Your goal. Would you write out every record that follows exactly, with the pictures left out?

Stored data.
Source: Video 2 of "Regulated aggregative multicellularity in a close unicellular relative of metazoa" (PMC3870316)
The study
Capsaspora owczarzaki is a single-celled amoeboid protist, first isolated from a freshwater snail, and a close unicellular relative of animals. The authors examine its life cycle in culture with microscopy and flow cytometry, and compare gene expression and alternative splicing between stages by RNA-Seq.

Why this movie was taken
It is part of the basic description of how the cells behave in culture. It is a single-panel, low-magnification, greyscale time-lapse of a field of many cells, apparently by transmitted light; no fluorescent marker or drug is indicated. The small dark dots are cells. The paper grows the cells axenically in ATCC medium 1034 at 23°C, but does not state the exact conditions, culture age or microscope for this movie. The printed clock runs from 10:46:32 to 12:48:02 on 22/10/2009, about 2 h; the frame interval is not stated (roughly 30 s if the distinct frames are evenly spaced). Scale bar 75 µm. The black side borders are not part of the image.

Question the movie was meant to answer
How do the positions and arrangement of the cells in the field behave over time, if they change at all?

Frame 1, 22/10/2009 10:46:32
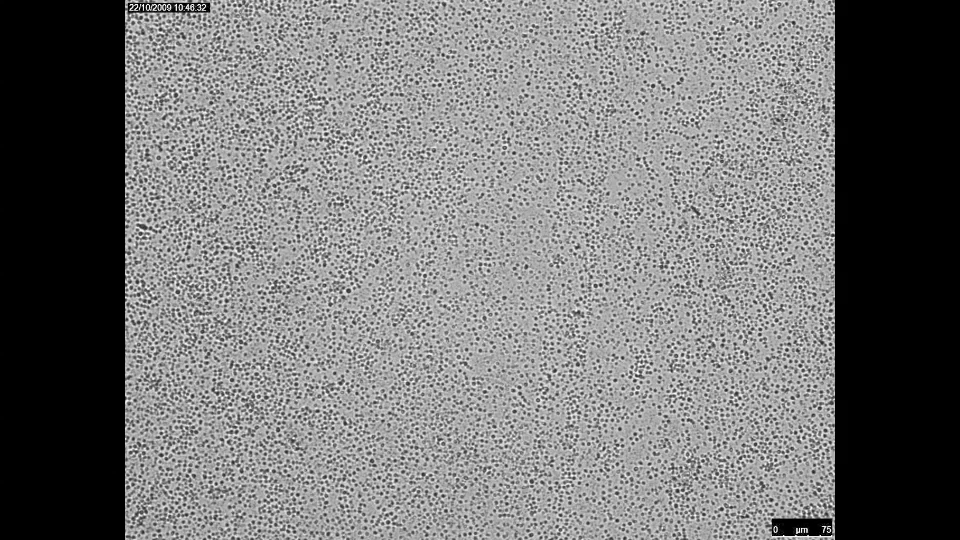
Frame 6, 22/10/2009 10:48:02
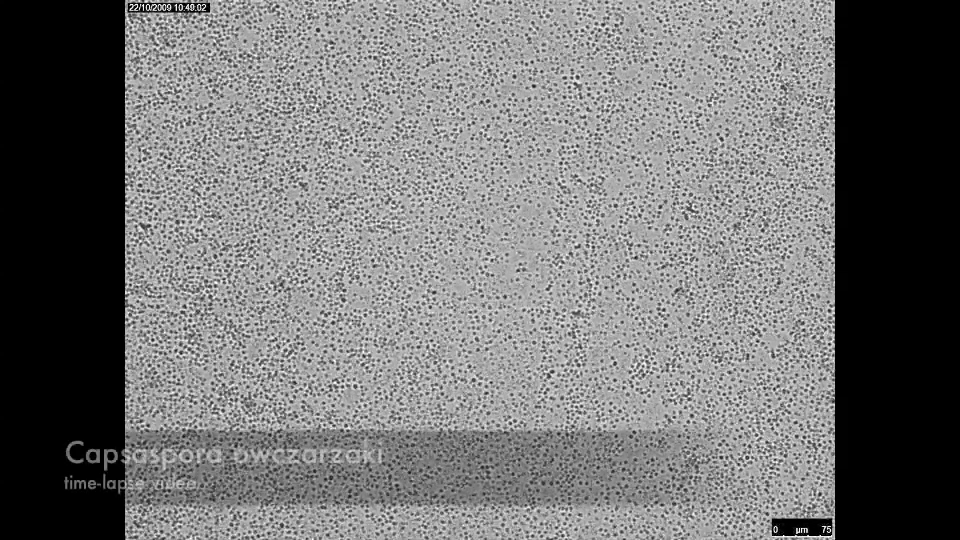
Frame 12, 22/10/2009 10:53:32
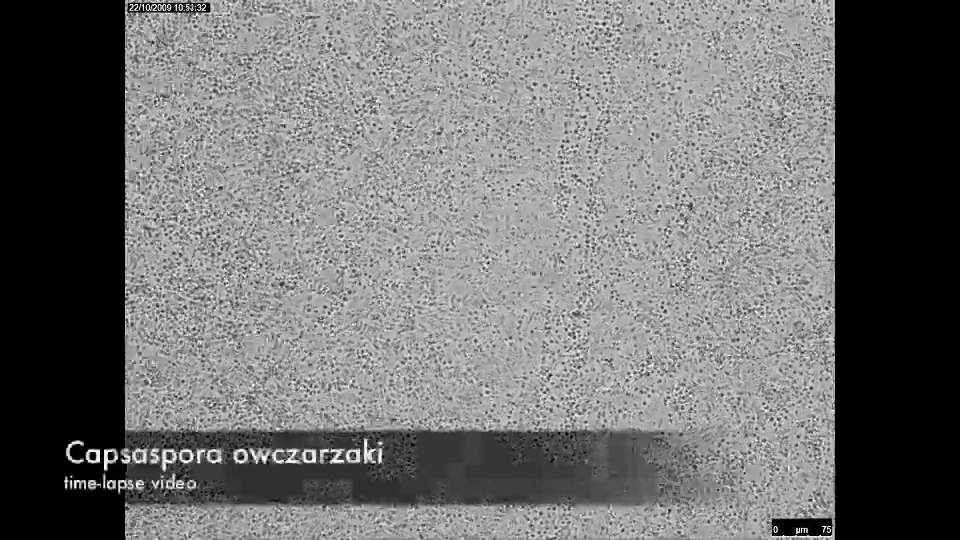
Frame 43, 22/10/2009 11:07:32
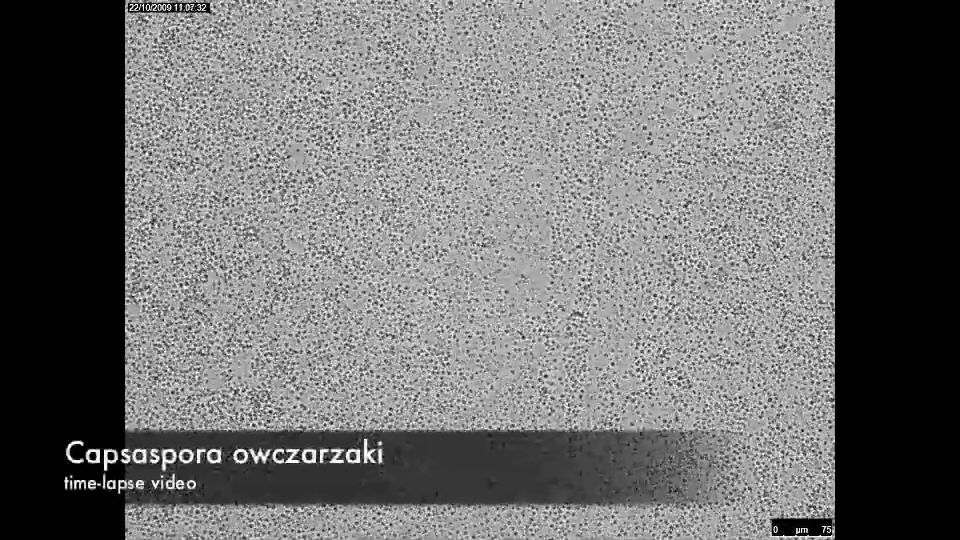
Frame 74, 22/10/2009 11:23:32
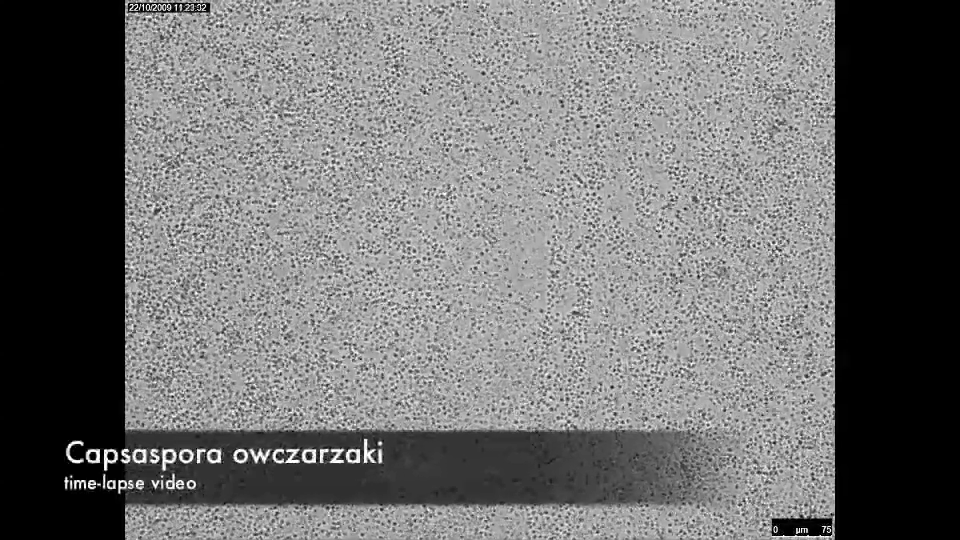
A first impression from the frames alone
About an hour of crowding without aggregation, then a fairly abrupt onset. Seen: cells touch and exchange neighbours from the start, yet patchiness stays flat until about 11:46, then rises and yields foci within about 20 minutes. Contact and density alone are therefore not sufficient. Inference: a slow variable crosses a threshold, such as an accumulating secreted cue, depletion of a nutrient, a switch in adhesiveness, or recovery after plating. The cited work reports lipid-induced aggregation within seconds, so the machinery can act fast and the delay probably lies upstream of it.

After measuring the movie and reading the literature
A quiet hour before crowded amoebae visibly cluster
In one film, crowded patches in a layer of Capsaspora amoebae come and go for about 55 minutes and then begin to last and grow into clusters, a smooth change whose cause the film cannot show.

What cannot be said comes first. This is one film of one field with an unknown start, so no cause of the delay is tested. The onset is not abrupt, contacts between cells are not resolved, and a link between density and onset did not survive controls.

What is seen is a real quiet period. Patchiness is flat from about 5 to 55 minutes, and two measures first depart for good at 56 minutes, about 11:42. Dark foci go from 4-9 to 60 by 89 minutes. Sampled drift, the overlay and the codec refreshes do not explain it. Weak patterns, below about 15% of the later strength, would be missed.

The strongest evidence concerns the fate of crowded patches. Following the 35 darkest patches forward for 28 minutes, 1 of 35 deepened from minute 6 and 1 of 35 from minute 12; over all windows ending before onset it was 11 of 140. From minute 62 it was 26 of 35. In between the fraction climbs steadily. So crowding of the same starting depth first dissolves and later grows, while detected cell number does not rise. This argues against steady growth from the start and partly supports the reader's view that something changes with time. Rare nucleation at constant conditions is still possible, and the exponential fit needs no breakpoint.

The change is smooth: a curve rising over some 15 minutes, or a gradual start near 47 minutes, beats a sharp break. Different blocks start between 52 and 111 minutes, and 2 of 28 do not start.

Denser columns do start earlier (rho -0.83, n=10), but density runs left to right, and block-level correlation vanishes when each block is judged on its own scale (-0.17) or corrected for brightness (-0.03). Something differs across the field; the film does not say what.

Video 3 is already clustered when it begins and cannot test a delay. The source paper uses the film to show active aggregation; Figures 3, 4 and 4 supplement 1 contain no onset kinetics. The nearest paper, PMC13171883, shows lipid-induced aggregation within seconds without new protein, so the machinery can be fast. A density-dependent, perhaps secreted, signal is known for motility, but linking it to this delay is inference.

Verdict: the delay is real in this film, its end is gradual, and secreted cue, nutrient, adhesion and recovery from handling remain equally untested.

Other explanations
(1) Constant conditions throughout, with slow growth from below the detection floor or rare nucleation and pile-up: about 20%. For: an exponential fits best with no breakpoint, patterns under about 15% amplitude are invisible, onset is scattered. Against: strong visible patches did not grow early (2/70 from 6 and 12 min) but did later (26/35). Nucleation needing a rare pile-up survives this better than steady growth.
(2) Recovery from handling, cooling, medium change or stage warming before filming: about 15% as a stand-alone account; it may also be the cause behind the best explanation. For: plating and induction times are unstated; other groups let cells settle 1-2 h. Nothing in the film tests it.
(3) Refocus, keyframe or overlay artefact: about 3%. Against: no drift or step at onset, and clusters are plainly visible later.
(4) Settling of suspended cells to a density threshold: about 2%; no rise in detected count, although stacked cells could be missed.
(5) Sudden field-wide switch: not favoured by the smooth rise and the 52-111 min block spread.

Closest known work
NEAREST: PMC13171883 (passages opened). Same organism: aggregation within seconds of serum or lipid, without new protein synthesis, by filopodia retraction; earlier work cited there as initiation within three minutes and coalescence over hours. Cells were starved in serum-free medium and settled 2 h. Differs: known inducer added, no spontaneous delay described in passages read. It confirms the first reader's 'seconds'. Left as new: the time course of an unprompted delay, with the change in patch fate, in one existing film.
PMC12422584 (passages opened): Capsaspora chemokinesis depends on density, not contact, and may involve a secreted soluble factor. A precedent for an accumulating cue, but for motility, not clustering.
PMC9170242 (passages opened): unshaken cells on low-adherence wells coalesce over 2-3 days; calcium-dependent adhesion; no onset timing in passages read.
PMC10959527 (passages opened): Hippo kinases and packing in aggregates; not onset.
PMC13366479 (passages opened): Ministeria vibrans aggregates with reproducible kinetics, clusters of dozens within 24 h.
PMC3870315 (passages opened): commentary; no kinetics in passages read.
The primary paper on serum-induced aggregation was not retrieved, so a published delay there cannot be excluded.

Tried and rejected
Density sets onset time: kept in a first draft, dropped after controls (own-scale block rho -0.17, brightness-controlled -0.03). The column result survives circular shifting (1 of 20, the observed one), leave-one-out (-0.77 to -0.93) and own-scale onset (-0.77), but density and position run together; a stricter block threshold gave -0.29 (n.s.) without never-onset blocks and -0.47 with them. Low-threshold cell detection saturated at regular spacing, so its density result (-0.02) is void. Count-based Fano and voids missed even late clusters, so their flatness is no evidence. First patchiness measure included the black border; redone (then 9). Fall in cell-scale correlation (0.50 to 0.26) as faster crawling: confounded with stacking and codec blur. Early correlation with the 80-min pattern (0.13-0.26 at 0-40 min; null within 0.07) as prefigured foci: confounded with fixed structure and marks. Backward-traced foci alone: selection bias, so replaced by forward tracking.

Output of the task.
Source: Video 2 of "Regulated aggregative multicellularity in a close unicellular relative of metazoa" (PMC3870316)
The study
Capsaspora owczarzaki is a single-celled amoeboid protist, first isolated from a freshwater snail, and a close unicellular relative of animals. The authors examine its life cycle in culture with microscopy and flow cytometry, and compare gene expression and alternative splicing between stages by RNA-Seq.

Why this movie was taken
It is part of the basic description of how the cells behave in culture. It is a single-panel, low-magnification, greyscale time-lapse of a field of many cells, apparently by transmitted light; no fluorescent marker or drug is indicated. The small dark dots are cells. The paper grows the cells axenically in ATCC medium 1034 at 23°C, but does not state the exact conditions, culture age or microscope for this movie. The printed clock runs from 10:46:32 to 12:48:02 on 22/10/2009, about 2 h; the frame interval is not stated (roughly 30 s if the distinct frames are evenly spaced). Scale bar 75 µm. The black side borders are not part of the image.

Question the movie was meant to answer
How do the positions and arrangement of the cells in the field behave over time, if they change at all?

Frame 1, 22/10/2009 10:46:32
Frame 6, 22/10/2009 10:48:02
Frame 12, 22/10/2009 10:53:32
Frame 43, 22/10/2009 11:07:32
Frame 74, 22/10/2009 11:23:32
A first impression from the frames alone
About an hour of crowding without aggregation, then a fairly abrupt onset. Seen: cells touch and exchange neighbours from the start, yet patchiness stays flat until about 11:46, then rises and yields foci within about 20 minutes. Contact and density alone are therefore not sufficient. Inference: a slow variable crosses a threshold, such as an accumulating secreted cue, depletion of a nutrient, a switch in adhesiveness, or recovery after plating. The cited work reports lipid-induced aggregation within seconds, so the machinery can act fast and the delay probably lies upstream of it.

After measuring the movie and reading the literature
A quiet hour before crowded amoebae visibly cluster
In one film, crowded patches in a layer of Capsaspora amoebae come and go for about 55 minutes and then begin to last and grow into clusters, a smooth change whose cause the film cannot show.

What cannot be said comes first. This is one film of one field with an unknown start, so no cause of the delay is tested. The onset is not abrupt, contacts between cells are not resolved, and a link between density and onset did not survive controls.

What is seen is a real quiet period. Patchiness is flat from about 5 to 55 minutes, and two measures first depart for good at 56 minutes, about 11:42. Dark foci go from 4-9 to 60 by 89 minutes. Sampled drift, the overlay and the codec refreshes do not explain it. Weak patterns, below about 15% of the later strength, would be missed.

The strongest evidence concerns the fate of crowded patches. Following the 35 darkest patches forward for 28 minutes, 1 of 35 deepened from minute 6 and 1 of 35 from minute 12; over all windows ending before onset it was 11 of 140. From minute 62 it was 26 of 35. In between the fraction climbs steadily. So crowding of the same starting depth first dissolves and later grows, while detected cell number does not rise. This argues against steady growth from the start and partly supports the reader's view that something changes with time. Rare nucleation at constant conditions is still possible, and the exponential fit needs no breakpoint.

The change is smooth: a curve rising over some 15 minutes, or a gradual start near 47 minutes, beats a sharp break. Different blocks start between 52 and 111 minutes, and 2 of 28 do not start.

Denser columns do start earlier (rho -0.83, n=10), but density runs left to right, and block-level correlation vanishes when each block is judged on its own scale (-0.17) or corrected for brightness (-0.03). Something differs across the field; the film does not say what.

Video 3 is already clustered when it begins and cannot test a delay. The source paper uses the film to show active aggregation; Figures 3, 4 and 4 supplement 1 contain no onset kinetics. The nearest paper, PMC13171883, shows lipid-induced aggregation within seconds without new protein, so the machinery can be fast. A density-dependent, perhaps secreted, signal is known for motility, but linking it to this delay is inference.

Verdict: the delay is real in this film, its end is gradual, and secreted cue, nutrient, adhesion and recovery from handling remain equally untested.

Other explanations
(1) Constant conditions throughout, with slow growth from below the detection floor or rare nucleation and pile-up: about 20%. For: an exponential fits best with no breakpoint, patterns under about 15% amplitude are invisible, onset is scattered. Against: strong visible patches did not grow early (2/70 from 6 and 12 min) but did later (26/35). Nucleation needing a rare pile-up survives this better than steady growth.
(2) Recovery from handling, cooling, medium change or stage warming before filming: about 15% as a stand-alone account; it may also be the cause behind the best explanation. For: plating and induction times are unstated; other groups let cells settle 1-2 h. Nothing in the film tests it.
(3) Refocus, keyframe or overlay artefact: about 3%. Against: no drift or step at onset, and clusters are plainly visible later.
(4) Settling of suspended cells to a density threshold: about 2%; no rise in detected count, although stacked cells could be missed.
(5) Sudden field-wide switch: not favoured by the smooth rise and the 52-111 min block spread.

Closest known work
NEAREST: PMC13171883 (passages opened). Same organism: aggregation within seconds of serum or lipid, without new protein synthesis, by filopodia retraction; earlier work cited there as initiation within three minutes and coalescence over hours. Cells were starved in serum-free medium and settled 2 h. Differs: known inducer added, no spontaneous delay described in passages read. It confirms the first reader's 'seconds'. Left as new: the time course of an unprompted delay, with the change in patch fate, in one existing film.
PMC12422584 (passages opened): Capsaspora chemokinesis depends on density, not contact, and may involve a secreted soluble factor. A precedent for an accumulating cue, but for motility, not clustering.
PMC9170242 (passages opened): unshaken cells on low-adherence wells coalesce over 2-3 days; calcium-dependent adhesion; no onset timing in passages read.
PMC10959527 (passages opened): Hippo kinases and packing in aggregates; not onset.
PMC13366479 (passages opened): Ministeria vibrans aggregates with reproducible kinetics, clusters of dozens within 24 h.
PMC3870315 (passages opened): commentary; no kinetics in passages read.
The primary paper on serum-induced aggregation was not retrieved, so a published delay there cannot be excluded.

Tried and rejected
Density sets onset time: kept in a first draft, dropped after controls (own-scale block rho -0.17, brightness-controlled -0.03). The column result survives circular shifting (1 of 20, the observed one), leave-one-out (-0.77 to -0.93) and own-scale onset (-0.77), but density and position run together; a stricter block threshold gave -0.29 (n.s.) without never-onset blocks and -0.47 with them. Low-threshold cell detection saturated at regular spacing, so its density result (-0.02) is void. Count-based Fano and voids missed even late clusters, so their flatness is no evidence. First patchiness measure included the black border; redone (then 9). Fall in cell-scale correlation (0.50 to 0.26) as faster crawling: confounded with stacking and codec blur. Early correlation with the 80-min pattern (0.13-0.26 at 0-40 min; null within 0.07) as prefigured foci: confounded with fixed structure and marks. Backward-traced foci alone: selection bias, so replaced by forward tracking.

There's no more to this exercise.